Firstly, we need to understand the nitty-gritty of cashless economy before we can relate it to the Nigerian economy hence proffering solutions as to what makes Cashless Economy Policy effective locally.
A cashless economy is one where purchases and transactions are done mainly by electronic means and seldom by cash. This does not mean the total abolition of cash from the economy -as this is impracticable- it means cash will still be spent and acceptable widely but there will be a reduction in the heavy usage of cash and an increase in the use of alternatives to cash due to the negative consequences of cash usage.
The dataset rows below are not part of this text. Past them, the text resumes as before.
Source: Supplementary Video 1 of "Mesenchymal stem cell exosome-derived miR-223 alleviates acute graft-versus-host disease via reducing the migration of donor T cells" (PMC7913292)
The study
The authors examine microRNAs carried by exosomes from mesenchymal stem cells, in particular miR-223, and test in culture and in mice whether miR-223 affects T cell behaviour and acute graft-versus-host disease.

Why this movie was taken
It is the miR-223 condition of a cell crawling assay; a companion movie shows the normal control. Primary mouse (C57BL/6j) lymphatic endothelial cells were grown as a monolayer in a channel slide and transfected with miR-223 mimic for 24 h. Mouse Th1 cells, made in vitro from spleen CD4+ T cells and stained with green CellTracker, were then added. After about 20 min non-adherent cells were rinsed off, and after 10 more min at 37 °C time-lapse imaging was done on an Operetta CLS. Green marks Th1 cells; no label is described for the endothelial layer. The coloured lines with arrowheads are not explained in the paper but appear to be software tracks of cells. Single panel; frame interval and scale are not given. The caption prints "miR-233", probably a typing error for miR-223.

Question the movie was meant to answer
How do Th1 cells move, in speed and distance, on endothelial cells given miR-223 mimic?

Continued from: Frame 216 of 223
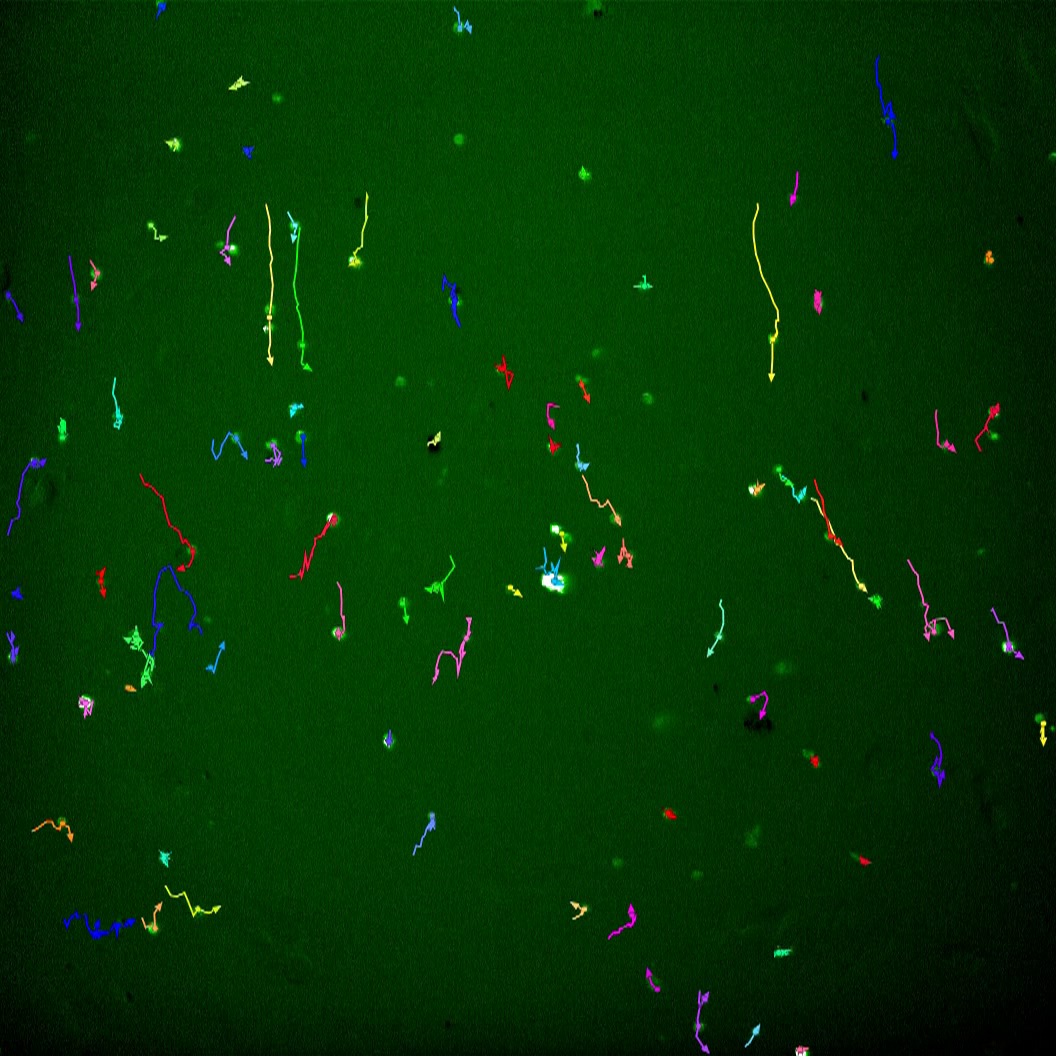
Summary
Th1 cells on miR-223-treated lymphatic endothelium move according to three competing influences: adhesion, their own traction and a probable residual flow. T cells can hold endothelium through integrins such as LFA-1, but neither ligands nor forces were measured here. The film holds only 26 different images, each repeated for about eight frames (the first through frame 23), so brief pauses and bursts cannot be resolved. By frame 32, some cells crawl in differing directions while others, mostly in the upper field, drift together past stationary landmarks. This drift weakens toward the middle, and in the lowest quarter moving cells go slightly more often the other way.

From frame 41, cells detach, slide and re-arrest; similar transitions recur near frames 72, 104, 137, 161 and 176. Some blurred cells sharpen, and one is apparently captured by frame 137, although blur alone proved unreliable evidence of floating. The clearest crawler works against the drift, slips back after frame 104, regains ground by 128 and ends farther upstream at 216. A few cells barely leave their starting sites throughout. The bright clump travels far before frame 120, then almost stops. The Th1 population therefore mixes holding, crawling and passive carriage.

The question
The movie answers the question partly: it shows how Th1 cells move, but not whether miR-223 changes that movement. Many cells stay local in frames 1–216. The clearest upstream crawler gains about 13% of the field width over frames 1–216 and only about 7% after frame 56, while the clump covers more than a quarter of it by frame 120, probably by drift. Absolute speeds cannot be given without scale and frame interval. Drift could inflate averages; split tracks shorten distances, and tracks on a dark landmark or on places without visible CellTracker signal add non-T-cell points. The mimic does not abolish crawling or holding. In the companion normal-control film many cells also travel in a common, often oblique direction, on smoother, longer paths. Directional movement is therefore not peculiar to the mimic, and the two slides probably had different residual flow, so a speed difference between them cannot be assigned to miR-223 without removing drift.

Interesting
Some Th1 cells advance against the drift while neighbours are swept past (frames 72–80 and 113–128). This could be LFA-1-guided upstream migration, or undirected crawling that happens to point upstream. Local counter-currents are a third possibility, because blurred bodies in the lower field also move against the upper-field drift. I am fairly confident of active traction in the steady crawler, but not of flow sensing. Controlled flow, flow reversal and LFA-1 or ICAM-1 blockade would test it.

The clump nearly stops after frame 120. Its bonds may be strengthening, or it may have been carried into the mid-field, where drift is weak. A general fading of the flow is less likely, because upper-field cells still drift as fast through about frame 176. I am sure of the slowing, not its cause. Inert beads would map the flow, and stepped shear would measure attachment strength.

A small subset with clear CellTracker signal holds almost the same position from frame 1 to 216 while others move. These cells may be firmly arrested, non-motile or dying, or may sit on endothelium that took up more mimic. The persistence is clear; the cause is a guess. Viability dye, labelled mimic and ICAM-1 staining after imaging would separate these.

THE NEED TO CHANGE FROM OUR CONVENTIONAL CASH-BASED ECONOMY TO A CASHLESS ONE
Nigeria can be regarded as a cash-based economy because majority of retail and commercial payments are made in cash. According to ODIOR, E. and BANUSO, F. (2012), a CBN survey showed cash-related transactions account for 99% of customer activity in Nigerian banks. In addition, it discovered that cash transactions above N150,000 was largest in terms of value (N1469 billion) and second smallest in terms of number or volume (10%).
This means that the Nigerian economy is highly dependent on cash usage and highly volatile hence the need for a policy that will save cost in the financial sector. It reduces the cost of cash management as reduced pressure on the physical money in circulation means the notes have a longer life span. It also checks money laundering because electronic platforms of payment are registered and traceable by service providers. It as well provides a solution for the insecurity of cash-in-transit both at corporate and individual levels.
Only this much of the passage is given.